---------- Exercise input ----------

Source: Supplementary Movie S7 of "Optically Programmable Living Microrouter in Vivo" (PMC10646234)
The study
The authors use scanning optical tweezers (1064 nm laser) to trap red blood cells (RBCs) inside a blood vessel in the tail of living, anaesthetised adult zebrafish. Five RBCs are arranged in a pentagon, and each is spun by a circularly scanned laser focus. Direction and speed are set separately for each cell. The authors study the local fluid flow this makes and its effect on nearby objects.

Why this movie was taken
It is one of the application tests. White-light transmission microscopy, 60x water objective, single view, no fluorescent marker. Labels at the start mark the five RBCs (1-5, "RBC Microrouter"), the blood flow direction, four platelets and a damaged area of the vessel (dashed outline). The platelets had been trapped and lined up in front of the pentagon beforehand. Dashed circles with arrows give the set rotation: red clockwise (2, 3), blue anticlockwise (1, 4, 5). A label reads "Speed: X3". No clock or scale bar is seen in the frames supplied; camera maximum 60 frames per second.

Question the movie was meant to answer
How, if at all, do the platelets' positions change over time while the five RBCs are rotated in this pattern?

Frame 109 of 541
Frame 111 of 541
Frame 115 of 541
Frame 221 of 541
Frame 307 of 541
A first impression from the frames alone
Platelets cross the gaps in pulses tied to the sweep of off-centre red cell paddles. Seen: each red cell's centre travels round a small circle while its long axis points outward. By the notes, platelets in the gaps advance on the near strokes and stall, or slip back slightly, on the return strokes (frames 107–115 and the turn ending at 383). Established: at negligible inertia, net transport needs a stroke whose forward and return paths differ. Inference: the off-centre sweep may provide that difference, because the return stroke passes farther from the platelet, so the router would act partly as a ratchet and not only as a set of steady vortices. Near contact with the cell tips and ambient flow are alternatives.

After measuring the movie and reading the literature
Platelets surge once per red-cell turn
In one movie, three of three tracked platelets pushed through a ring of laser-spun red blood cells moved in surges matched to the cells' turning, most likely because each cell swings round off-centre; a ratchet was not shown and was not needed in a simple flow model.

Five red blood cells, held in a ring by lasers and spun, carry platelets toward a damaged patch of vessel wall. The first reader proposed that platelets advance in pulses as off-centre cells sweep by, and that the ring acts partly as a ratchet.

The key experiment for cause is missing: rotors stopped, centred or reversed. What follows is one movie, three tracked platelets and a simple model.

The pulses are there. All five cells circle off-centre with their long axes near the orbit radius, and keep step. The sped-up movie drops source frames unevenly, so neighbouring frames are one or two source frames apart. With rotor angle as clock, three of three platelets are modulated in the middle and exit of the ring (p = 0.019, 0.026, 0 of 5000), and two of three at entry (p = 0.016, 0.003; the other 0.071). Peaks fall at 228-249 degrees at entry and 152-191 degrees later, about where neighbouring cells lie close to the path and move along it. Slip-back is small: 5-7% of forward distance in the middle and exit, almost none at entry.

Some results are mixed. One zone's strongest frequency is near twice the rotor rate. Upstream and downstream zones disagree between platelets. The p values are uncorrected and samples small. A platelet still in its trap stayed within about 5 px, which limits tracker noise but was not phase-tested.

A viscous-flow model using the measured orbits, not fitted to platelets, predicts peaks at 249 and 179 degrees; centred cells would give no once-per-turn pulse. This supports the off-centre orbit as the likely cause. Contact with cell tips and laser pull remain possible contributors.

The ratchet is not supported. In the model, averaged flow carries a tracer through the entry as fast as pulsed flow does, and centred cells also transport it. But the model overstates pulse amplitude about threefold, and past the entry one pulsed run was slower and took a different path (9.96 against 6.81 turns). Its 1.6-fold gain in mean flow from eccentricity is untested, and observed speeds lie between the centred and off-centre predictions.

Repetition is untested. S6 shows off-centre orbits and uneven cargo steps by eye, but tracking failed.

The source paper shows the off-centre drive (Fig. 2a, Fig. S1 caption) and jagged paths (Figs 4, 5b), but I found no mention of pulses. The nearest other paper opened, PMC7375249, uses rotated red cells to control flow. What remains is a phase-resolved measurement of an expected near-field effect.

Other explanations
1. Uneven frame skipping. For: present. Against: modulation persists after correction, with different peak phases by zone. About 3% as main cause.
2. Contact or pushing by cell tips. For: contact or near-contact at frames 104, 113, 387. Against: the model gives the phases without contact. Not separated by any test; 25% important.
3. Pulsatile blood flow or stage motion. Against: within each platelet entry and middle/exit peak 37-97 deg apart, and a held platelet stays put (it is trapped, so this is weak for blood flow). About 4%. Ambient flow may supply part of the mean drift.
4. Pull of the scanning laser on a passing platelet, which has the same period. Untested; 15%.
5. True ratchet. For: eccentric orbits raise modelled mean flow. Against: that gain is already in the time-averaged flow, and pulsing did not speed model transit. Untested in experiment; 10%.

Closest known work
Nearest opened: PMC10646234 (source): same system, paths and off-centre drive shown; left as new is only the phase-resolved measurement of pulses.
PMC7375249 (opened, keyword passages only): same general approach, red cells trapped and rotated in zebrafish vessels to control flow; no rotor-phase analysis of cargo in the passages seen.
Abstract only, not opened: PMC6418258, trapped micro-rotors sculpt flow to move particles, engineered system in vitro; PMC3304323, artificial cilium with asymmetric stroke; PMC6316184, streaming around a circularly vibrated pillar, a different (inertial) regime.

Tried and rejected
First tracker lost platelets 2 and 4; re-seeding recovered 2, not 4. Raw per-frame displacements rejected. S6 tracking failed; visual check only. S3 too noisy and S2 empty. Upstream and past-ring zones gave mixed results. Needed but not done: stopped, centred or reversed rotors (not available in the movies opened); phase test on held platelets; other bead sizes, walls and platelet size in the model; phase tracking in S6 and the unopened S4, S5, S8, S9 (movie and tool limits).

----------
---------- Exercise input ----------

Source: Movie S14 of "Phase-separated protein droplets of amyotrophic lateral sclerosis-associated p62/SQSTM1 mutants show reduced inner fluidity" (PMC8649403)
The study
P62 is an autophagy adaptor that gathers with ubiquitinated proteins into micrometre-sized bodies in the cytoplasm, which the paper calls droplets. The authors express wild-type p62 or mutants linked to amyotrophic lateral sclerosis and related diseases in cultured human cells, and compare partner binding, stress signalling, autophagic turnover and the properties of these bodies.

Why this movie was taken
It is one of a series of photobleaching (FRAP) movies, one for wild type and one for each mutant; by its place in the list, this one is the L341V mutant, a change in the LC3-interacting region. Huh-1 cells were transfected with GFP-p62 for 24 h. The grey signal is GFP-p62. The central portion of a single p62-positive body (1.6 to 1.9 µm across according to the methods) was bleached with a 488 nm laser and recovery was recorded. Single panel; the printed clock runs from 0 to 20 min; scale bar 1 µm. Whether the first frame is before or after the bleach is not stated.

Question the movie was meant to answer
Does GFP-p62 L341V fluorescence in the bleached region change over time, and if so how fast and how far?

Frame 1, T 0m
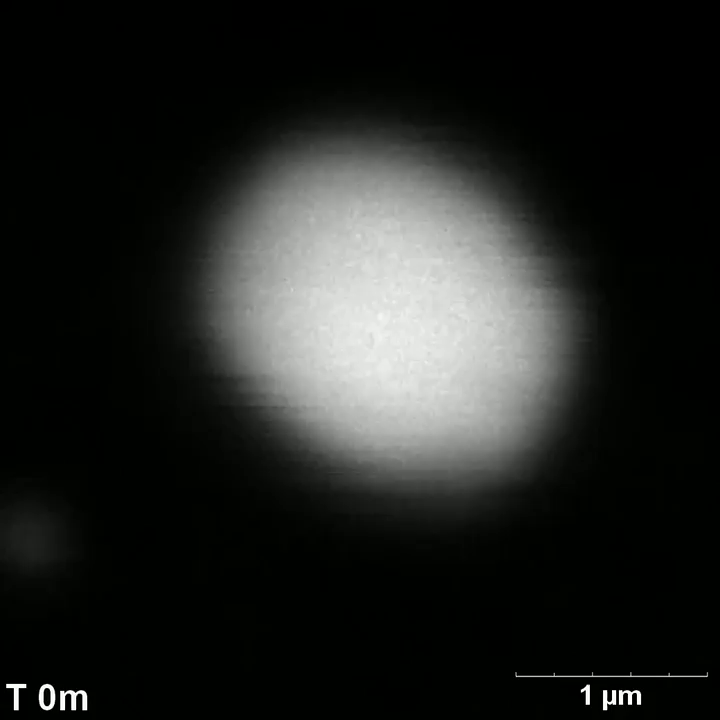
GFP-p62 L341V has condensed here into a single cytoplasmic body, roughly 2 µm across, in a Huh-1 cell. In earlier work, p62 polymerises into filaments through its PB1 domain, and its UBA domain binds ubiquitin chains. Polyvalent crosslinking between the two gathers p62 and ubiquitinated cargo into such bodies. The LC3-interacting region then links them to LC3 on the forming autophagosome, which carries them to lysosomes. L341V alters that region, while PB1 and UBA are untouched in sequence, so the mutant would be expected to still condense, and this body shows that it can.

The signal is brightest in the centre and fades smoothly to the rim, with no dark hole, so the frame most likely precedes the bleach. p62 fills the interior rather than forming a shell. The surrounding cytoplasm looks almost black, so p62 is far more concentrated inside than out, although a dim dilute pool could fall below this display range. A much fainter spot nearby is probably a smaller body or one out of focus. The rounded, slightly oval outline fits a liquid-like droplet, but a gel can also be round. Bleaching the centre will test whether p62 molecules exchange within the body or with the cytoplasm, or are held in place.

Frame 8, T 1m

----------

◆ Exercise goal
Filter the entries above down to the lines that contain "RBCs".

◆ Expected output
The authors use scanning optical tweezers (1064 nm laser) to trap red blood cells (RBCs) inside a blood vessel in the tail of living, anaesthetised adult zebrafish. Five RBCs are arranged in a pentagon, and each is spun by a circularly scanned laser focus. Direction and speed are set separately for each cell. The authors study the local fluid flow this makes and its effect on nearby objects.
It is one of the application tests. White-light transmission microscopy, 60x water objective, single view, no fluorescent marker. Labels at the start mark the five RBCs (1-5, "RBC Microrouter"), the blood flow direction, four platelets and a damaged area of the vessel (dashed outline). The platelets had been trapped and lined up in front of the pentagon beforehand. Dashed circles with arrows give the set rotation: red clockwise (2, 3), blue anticlockwise (1, 4, 5). A label reads "Speed: X3". No clock or scale bar is seen in the frames supplied; camera maximum 60 frames per second.
How, if at all, do the platelets' positions change over time while the five RBCs are rotated in this pattern?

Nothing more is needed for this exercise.